[Stored items from a collection]
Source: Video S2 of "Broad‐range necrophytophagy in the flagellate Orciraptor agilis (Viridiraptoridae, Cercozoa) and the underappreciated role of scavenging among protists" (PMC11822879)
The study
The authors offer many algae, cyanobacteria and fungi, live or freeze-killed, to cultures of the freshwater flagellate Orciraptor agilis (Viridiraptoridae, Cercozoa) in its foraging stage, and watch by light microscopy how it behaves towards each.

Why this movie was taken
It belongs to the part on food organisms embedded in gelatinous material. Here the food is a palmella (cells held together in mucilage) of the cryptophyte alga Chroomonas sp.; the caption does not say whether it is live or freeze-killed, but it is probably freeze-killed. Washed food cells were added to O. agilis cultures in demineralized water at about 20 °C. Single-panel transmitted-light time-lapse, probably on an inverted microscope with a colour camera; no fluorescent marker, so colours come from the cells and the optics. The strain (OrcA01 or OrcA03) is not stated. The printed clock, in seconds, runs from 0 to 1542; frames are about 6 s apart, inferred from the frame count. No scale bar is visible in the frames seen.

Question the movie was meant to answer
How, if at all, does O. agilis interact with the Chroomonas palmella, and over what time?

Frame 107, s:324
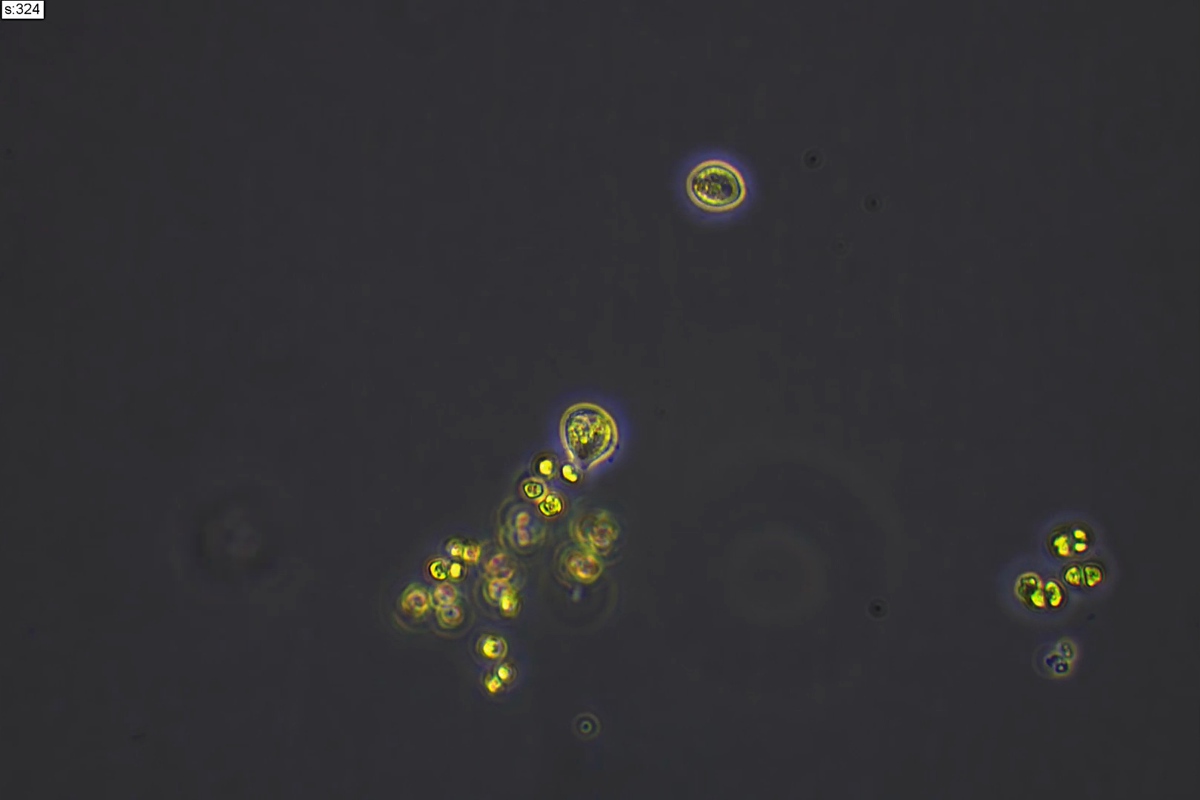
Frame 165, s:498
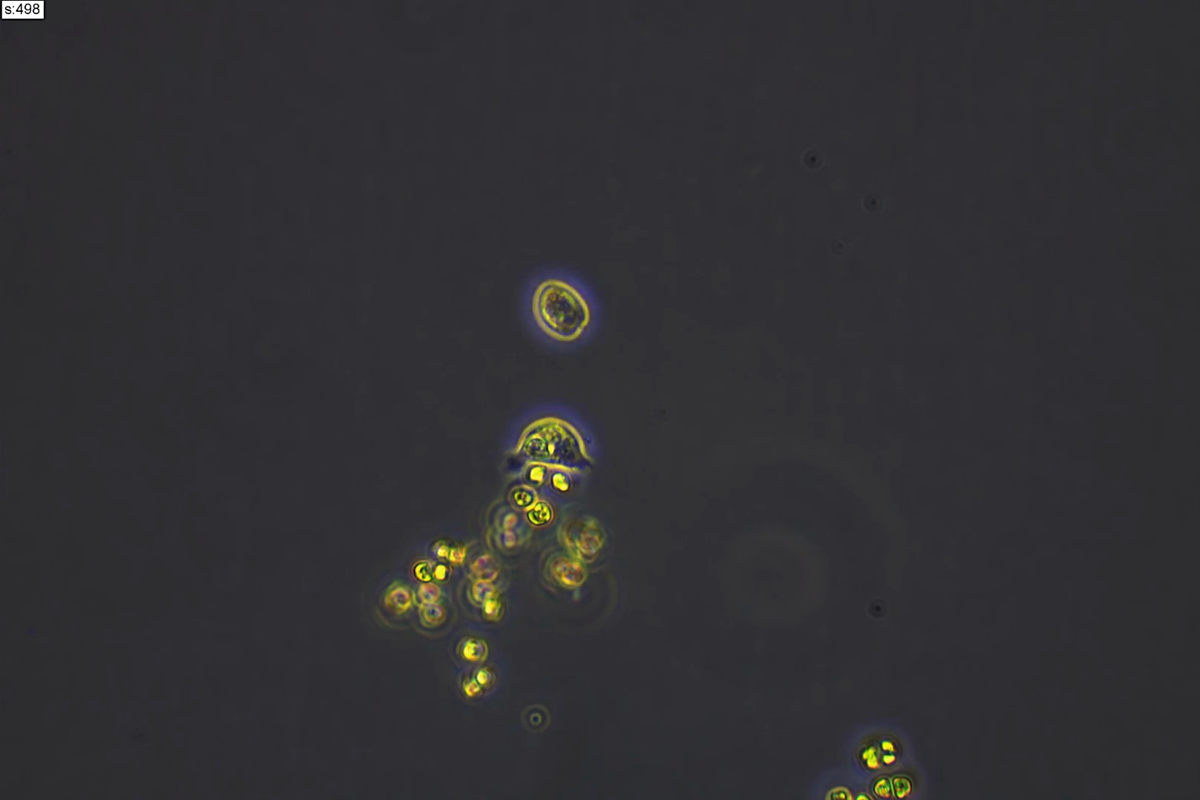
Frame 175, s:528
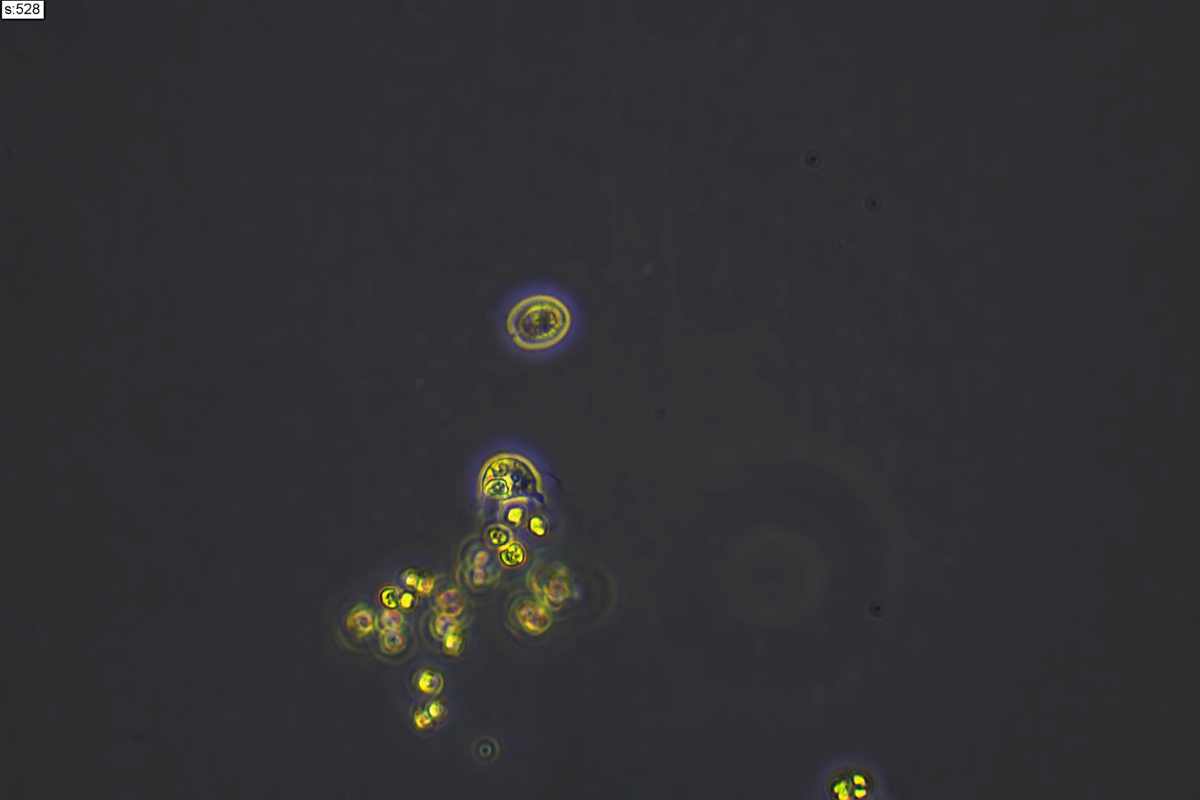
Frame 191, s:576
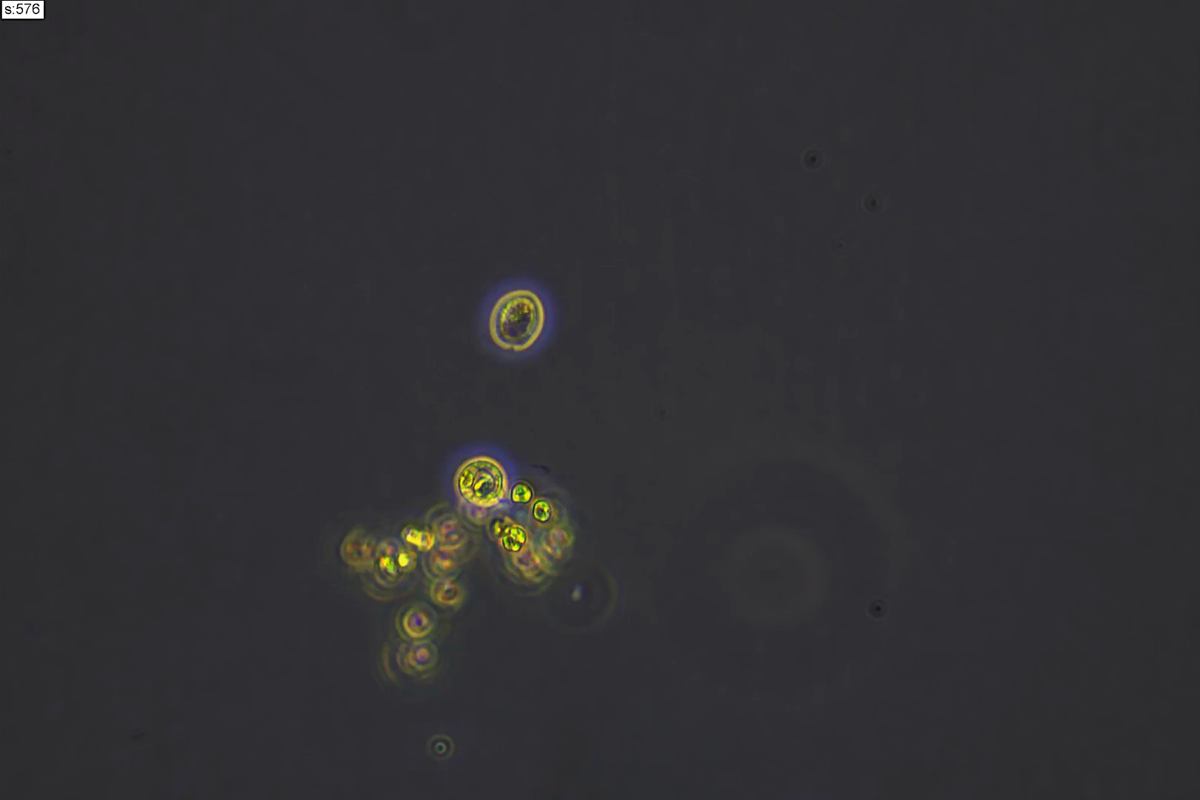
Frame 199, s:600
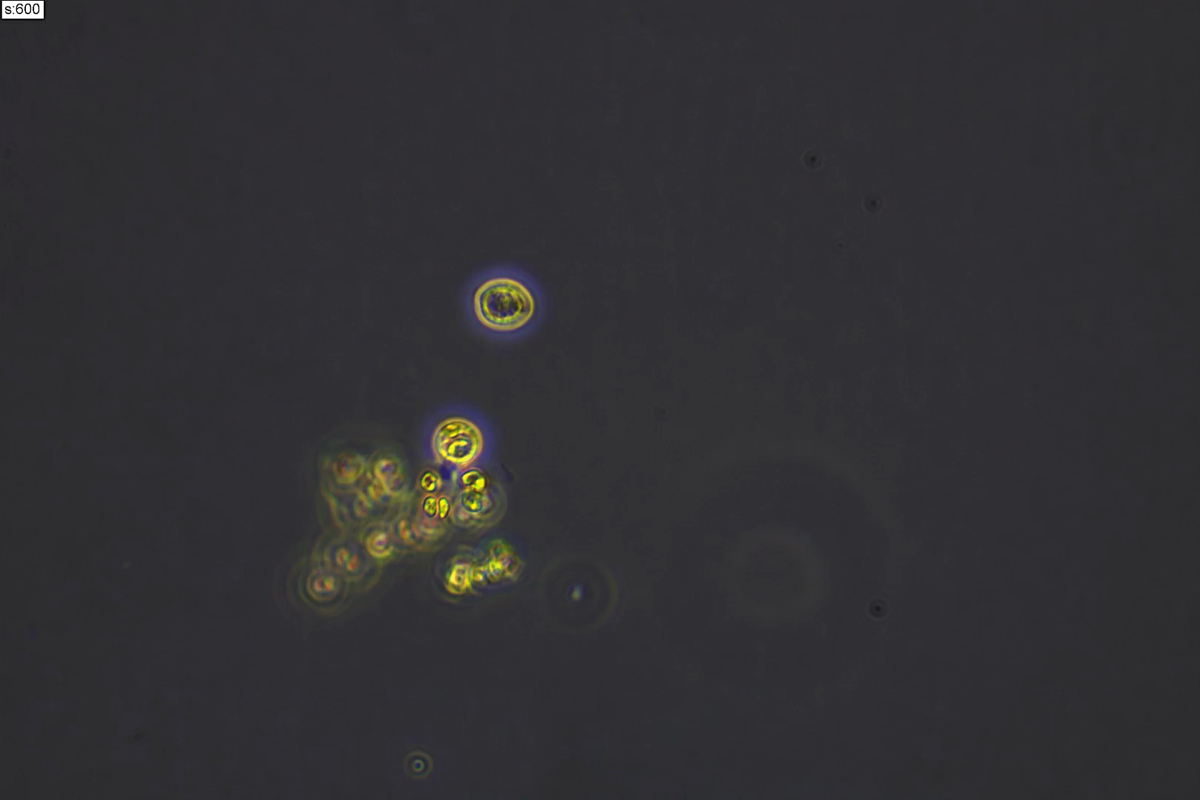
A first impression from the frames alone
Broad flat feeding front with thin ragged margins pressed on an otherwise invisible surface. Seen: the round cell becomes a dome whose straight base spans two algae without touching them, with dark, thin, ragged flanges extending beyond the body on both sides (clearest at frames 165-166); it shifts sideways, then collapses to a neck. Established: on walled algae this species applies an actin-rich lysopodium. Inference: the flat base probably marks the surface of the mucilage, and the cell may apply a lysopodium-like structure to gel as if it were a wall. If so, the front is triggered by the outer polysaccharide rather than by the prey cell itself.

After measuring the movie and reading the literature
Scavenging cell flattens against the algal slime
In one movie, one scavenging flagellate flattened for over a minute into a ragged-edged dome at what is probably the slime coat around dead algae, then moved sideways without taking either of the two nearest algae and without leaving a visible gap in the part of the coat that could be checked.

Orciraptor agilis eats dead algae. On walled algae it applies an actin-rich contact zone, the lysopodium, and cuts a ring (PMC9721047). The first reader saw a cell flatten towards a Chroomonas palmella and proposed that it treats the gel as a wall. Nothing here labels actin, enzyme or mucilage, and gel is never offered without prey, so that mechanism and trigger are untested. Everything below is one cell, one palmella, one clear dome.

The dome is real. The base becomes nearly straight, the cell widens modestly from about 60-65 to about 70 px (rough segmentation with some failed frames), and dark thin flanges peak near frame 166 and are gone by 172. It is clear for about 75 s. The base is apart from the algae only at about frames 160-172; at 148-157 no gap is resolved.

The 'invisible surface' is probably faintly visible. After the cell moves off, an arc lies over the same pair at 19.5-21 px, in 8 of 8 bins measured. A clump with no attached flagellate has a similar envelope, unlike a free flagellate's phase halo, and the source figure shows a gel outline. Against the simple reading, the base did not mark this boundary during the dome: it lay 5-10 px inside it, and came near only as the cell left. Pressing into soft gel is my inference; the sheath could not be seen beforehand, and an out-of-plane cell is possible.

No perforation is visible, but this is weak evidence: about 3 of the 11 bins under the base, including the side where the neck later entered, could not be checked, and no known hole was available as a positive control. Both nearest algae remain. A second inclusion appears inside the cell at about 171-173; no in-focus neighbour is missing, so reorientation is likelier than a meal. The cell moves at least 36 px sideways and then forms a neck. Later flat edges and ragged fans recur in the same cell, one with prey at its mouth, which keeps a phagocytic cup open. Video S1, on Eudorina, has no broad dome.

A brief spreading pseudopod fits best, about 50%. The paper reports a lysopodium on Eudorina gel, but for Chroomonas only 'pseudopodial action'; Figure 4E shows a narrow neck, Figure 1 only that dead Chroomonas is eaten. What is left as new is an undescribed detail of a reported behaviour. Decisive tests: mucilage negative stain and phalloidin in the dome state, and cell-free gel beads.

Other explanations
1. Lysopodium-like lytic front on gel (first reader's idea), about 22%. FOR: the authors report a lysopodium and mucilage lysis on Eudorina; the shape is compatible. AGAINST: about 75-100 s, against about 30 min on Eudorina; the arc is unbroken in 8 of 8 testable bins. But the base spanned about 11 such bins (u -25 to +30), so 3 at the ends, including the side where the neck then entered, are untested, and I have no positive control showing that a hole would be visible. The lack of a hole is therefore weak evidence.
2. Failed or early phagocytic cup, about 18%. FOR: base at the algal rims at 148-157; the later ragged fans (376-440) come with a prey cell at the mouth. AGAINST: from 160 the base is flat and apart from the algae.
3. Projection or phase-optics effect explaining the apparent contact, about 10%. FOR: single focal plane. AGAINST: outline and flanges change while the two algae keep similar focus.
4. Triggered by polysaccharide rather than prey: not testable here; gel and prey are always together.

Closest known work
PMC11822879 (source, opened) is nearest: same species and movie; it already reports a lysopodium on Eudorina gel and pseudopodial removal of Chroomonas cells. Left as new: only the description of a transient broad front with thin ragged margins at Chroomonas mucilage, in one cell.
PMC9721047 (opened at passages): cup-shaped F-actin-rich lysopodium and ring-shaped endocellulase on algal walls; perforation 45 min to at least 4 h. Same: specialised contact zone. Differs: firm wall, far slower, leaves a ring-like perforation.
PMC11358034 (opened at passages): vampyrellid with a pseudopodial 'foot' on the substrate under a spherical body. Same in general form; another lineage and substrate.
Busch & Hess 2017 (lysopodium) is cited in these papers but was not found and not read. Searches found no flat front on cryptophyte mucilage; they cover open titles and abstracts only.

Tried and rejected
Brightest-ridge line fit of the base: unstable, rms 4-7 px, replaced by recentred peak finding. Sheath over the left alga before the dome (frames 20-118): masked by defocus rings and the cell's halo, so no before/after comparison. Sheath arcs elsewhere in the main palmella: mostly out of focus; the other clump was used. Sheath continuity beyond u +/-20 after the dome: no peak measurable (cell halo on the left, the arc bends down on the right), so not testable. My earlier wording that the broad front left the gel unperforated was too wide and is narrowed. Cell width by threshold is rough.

**WORK INSTRUCTION**
Beginning with the line above that contains "The authors offer", copy each line exactly up to and including the line that contains "It belongs to", and go no further.

**SOLUTION TO THE EXERCISE**
The authors offer many algae, cyanobacteria and fungi, live or freeze-killed, to cultures of the freshwater flagellate Orciraptor agilis (Viridiraptoridae, Cercozoa) in its foraging stage, and watch by light microscopy how it behaves towards each.

Why this movie was taken
It belongs to the part on food organisms embedded in gelatinous material. Here the food is a palmella (cells held together in mucilage) of the cryptophyte alga Chroomonas sp.; the caption does not say whether it is live or freeze-killed, but it is probably freeze-killed. Washed food cells were added to O. agilis cultures in demineralized water at about 20 °C. Single-panel transmitted-light time-lapse, probably on an inverted microscope with a colour camera; no fluorescent marker, so colours come from the cells and the optics. The strain (OrcA01 or OrcA03) is not stated. The printed clock, in seconds, runs from 0 to 1542; frames are about 6 s apart, inferred from the frame count. No scale bar is visible in the frames seen.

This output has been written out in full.